Context
FreeFall Aerospace operates a novel spherical-reflector allsky antenna in Tucson, Arizona — capable of tracking any object in the visible sky simultaneously, without mechanical steering. CatSat is a 6U CubeSat from the University of Arizona, launched into LEO with an experimental inflatable antenna and a software-defined radio downlink.
DeepBro deployed DeepLink-02 at the FreeFall site to validate the Cognitive Radio Engine against a real, low-SNR, fast-moving target.
What we did
- Connected DeepLink-02 to the FreeFall allsky feed via direct USB / SoapyRemote
- Scheduled passes against the CatSat TLE using Skyfield
- Captured raw IQ at 2.048 MS/s during each pass window
- Ran the AMR engine inline (sub-50ms inference, Jetson Orin Nano)
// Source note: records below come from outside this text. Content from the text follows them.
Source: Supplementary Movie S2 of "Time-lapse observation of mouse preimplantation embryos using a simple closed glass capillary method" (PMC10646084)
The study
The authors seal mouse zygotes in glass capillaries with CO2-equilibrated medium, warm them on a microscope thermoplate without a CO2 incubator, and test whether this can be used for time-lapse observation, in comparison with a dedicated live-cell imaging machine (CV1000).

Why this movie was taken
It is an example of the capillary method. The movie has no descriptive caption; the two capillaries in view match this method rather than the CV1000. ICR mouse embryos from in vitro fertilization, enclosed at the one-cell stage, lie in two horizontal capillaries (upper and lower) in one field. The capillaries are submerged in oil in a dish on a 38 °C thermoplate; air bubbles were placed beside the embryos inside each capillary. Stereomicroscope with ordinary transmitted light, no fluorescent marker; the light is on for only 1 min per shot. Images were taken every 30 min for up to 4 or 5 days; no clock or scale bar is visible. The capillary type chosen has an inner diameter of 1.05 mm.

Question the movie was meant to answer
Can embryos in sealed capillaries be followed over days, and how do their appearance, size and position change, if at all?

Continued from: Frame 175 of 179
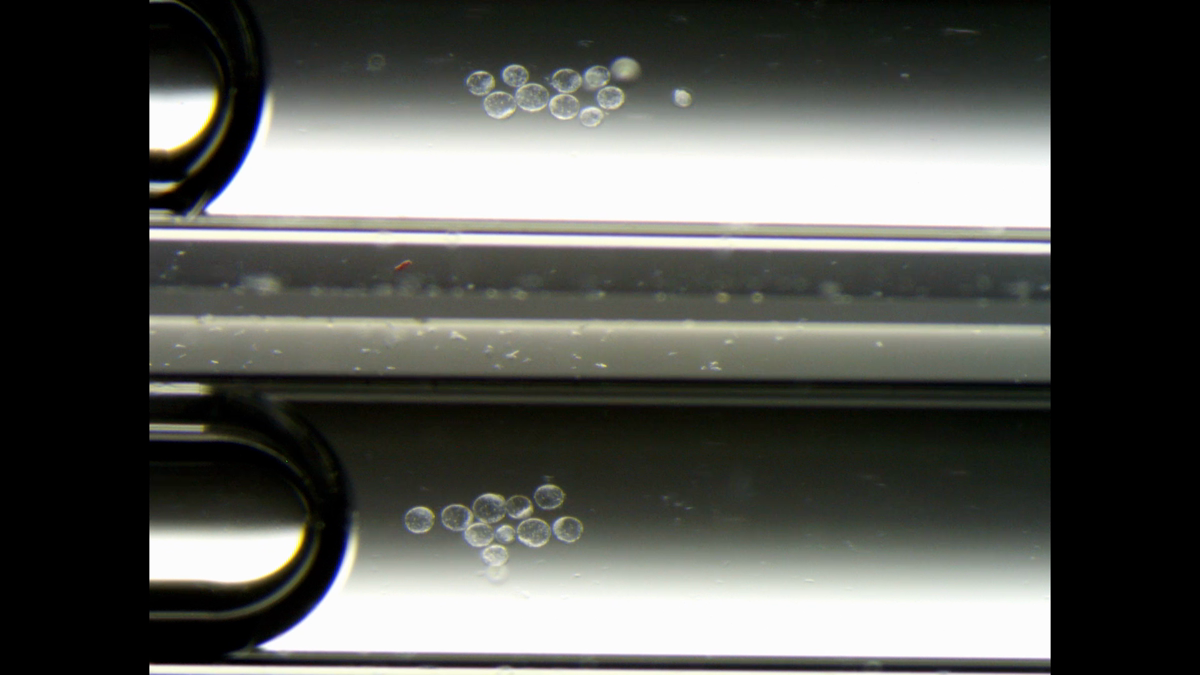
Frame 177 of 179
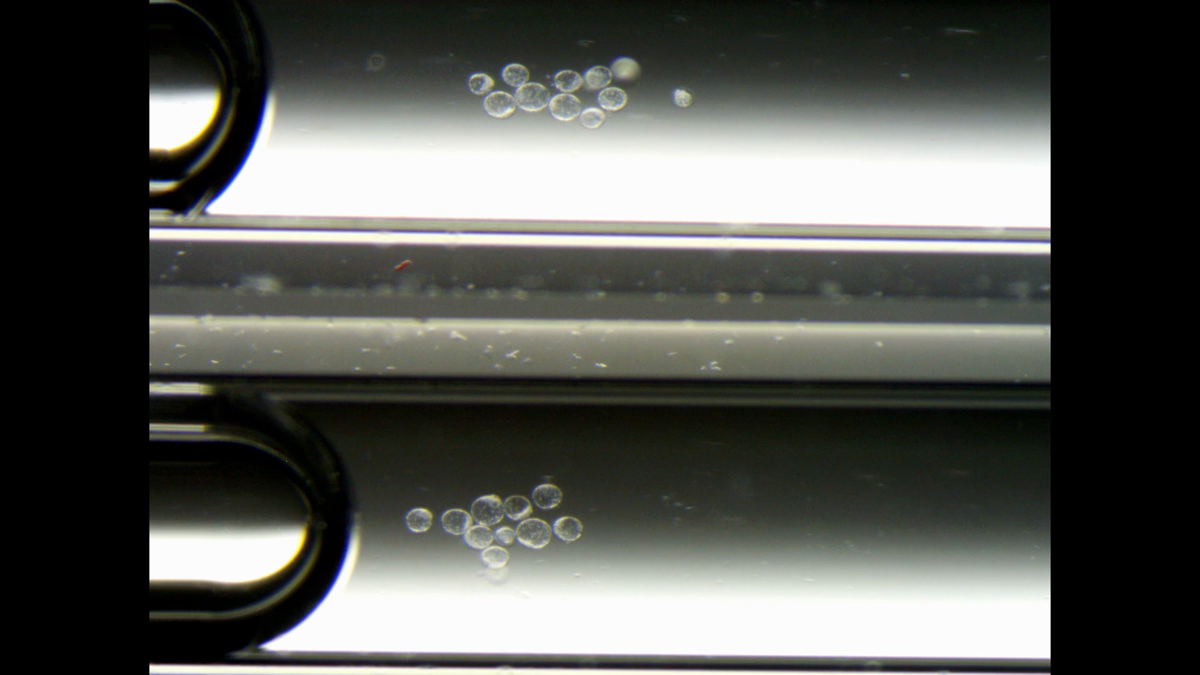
At least three blastocysts have probably lost cavity fluid this hour, not all at once. The leftmost upper embryo, which had filled only since about 80 hours, shrinks by about 87.5 hours and stays small at 88, with bright material gathered to one side of its interior. The lower embryo nearest the bubble holds its size through the first half hour, then becomes smaller in the second, when a blastocyst in the upper middle also shrinks by about a tenth in diameter. Loss within single intervals again fits brief trophectoderm leaks followed by recoil, and the mixed timing within and between capillaries favours independent epithelial events. A roll is less likely where overall diameter falls, and only refilling would show that they have resealed.

The large lower leaders and the two largest central upper blastocysts remain expanded, so the enclosed medium probably still supports ion pumping about 88 hours after recording began. The lone upper embryo remains small and irregular, and the small dense lower one still shows no expanded cavity, so neither is recovering visibly. No embryo has clearly hatched.

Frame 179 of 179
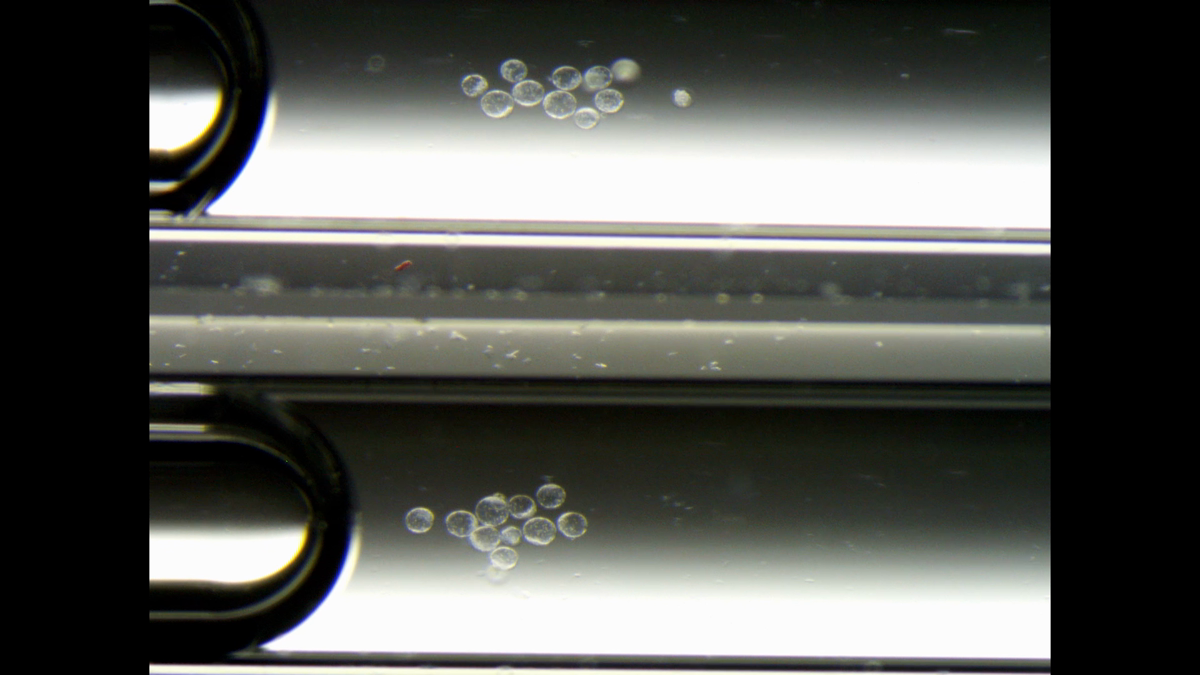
A central upper blastocyst has probably lost cavity fluid in the last half hour: it is still large and oval, pressed between its neighbours, at about 88.5 hours, then smaller and rounder at 89. The right-hand lower leader also becomes smaller, mainly in the first half hour. It has collapsed and refilled several times before, so this fits an epithelium that repeatedly fills, leaks and recoils, though a roll could contribute.

The embryo nearest the lower bubble looks slightly fuller, perhaps early refilling. The leftmost upper embryo has regained a little of its diameter, and its interior is clearer with less bright material on one side, which also suggests recovery, though rotation could contribute.

The left-hand lower leader now has a small bump at its upper edge. This could be trophectoderm starting to push through the zona, but adherent debris looks similar, so hatching is not established. The lone upper embryo and the small dense lower one do not recover. Overall, the sealed medium has carried most embryos from zygote to blastocyst over about 89 hours.

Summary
Each zygote divided the cytoplasm it already had, then built a sealed outer epithelium that pumped in fluid. First cleavage began at about 7 hours of recording and was over in most embryos by 8.5, with stragglers to about 12. After a long two-cell stage, the second cleavage ran from about 26.5 hours in the leaders to 39 in the last. Getting past this stage normally requires embryonic transcription, so genome activation probably worked. Blastomeres became smaller and more numerous, then outlines smoothed from roughly 47 hours as embryos compacted, with a wide stagger, brief bulging that probably marks further divisions, and overall size nearly constant.

Leaders began to cavitate at about 61.5 hours and were clear blastocysts by 66.5. In other mouse embryos, Na⁺/K⁺-ATPase and tight junctions of the trophectoderm drive this filling [PMC3162003]. Later embryos followed to about 87 hours. Most blastocysts shrank within single intervals at least once and many refilled. By 89 hours about 18 of the 20 clearly resolved embryos were blastocysts, one never expanded a cavity, and the lone upper one had collapsed without recovery. Three hazy or pale bodies never cleaved and may be dead eggs or droplets. Hatching was not established.

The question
The movie answers clearly that embryos in sealed capillaries can be followed for days. Individuals remain recognisable for 89 hours, from one cell (frame 1) through two cells (36) and morula or early cavitation (128) to expanded blastocysts (149, 179). Size holds through cleavage, then leaders widen to roughly 1.8 times the zygote's diameter. Position changes little despite bubble creep until about frame 120; late shifts in the lower group follow displacements of its capillary (148 to 149 and 154), and others fit swelling embryos pushing neighbours.

It answers only partly for developmental quality: cell counts, lineages and hatching are unresolved, overlap hides some embryos, and there is no CV1000 comparison here.

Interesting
Blastocysts collapse and refill independently and repeatedly. The right-hand lower leader shrank at about 67, 78, 84.5 and 88.5 hours, recovering over hours after each of the first three. This suggests repeated leaks under pressure; I am fairly sure of the cycles, less of the cause. Imaging every few minutes with a membrane reporter and a fluorescent tracer in the medium would show whether junctions open near dividing cells.

Developmental order partly persists. The three embryos first through the second cleavage, by 28 hours, were also the first to cavitate, near 62. The last in each capillary, at about 38 to 39 hours, cavitated only at about 81 or never. But one lower embryo that divided by 29 hours cavitated only near 79, so early timing is not the whole story. Confidence is low from so few embryos; tracking many, with timed fertilization and nuclear reporters, would test this.

The lone upper embryo formed a cavity, shrank at 68 hours, refilled, shrank again at 74.5 and lost its last clear pocket at 76, never to refill. So its epithelium could once reseal. It may later have failed to reseal, or its cells may have been dying; failure is likely, its cause unknown. Viability dye, ZO-1 staining and ion-pump inhibition in healthy siblings could separate these.

- Cross-checked classifications against ground-truth where available
Results
The AMR engine reliably classified the downlink modulation across every viable pass, with settled-state confidence above 96% on QPSK and 16QAM signals at SNRs as low as 8 dB. The full IQ → classification → SNR readout pipeline ran end-to-end without dropped frames.
“The DeepBro engine slotted in beside our existing SDR pipeline without any RF chain changes. The latency made it usable as a live decision input, not just a post-hoc analysis tool.”
What’s next
We’re extending this validation toward adaptive modulation selection — feeding AMR classifications back into the demodulator’s decision logic in real time, and measuring the resulting improvement in usable data per pass.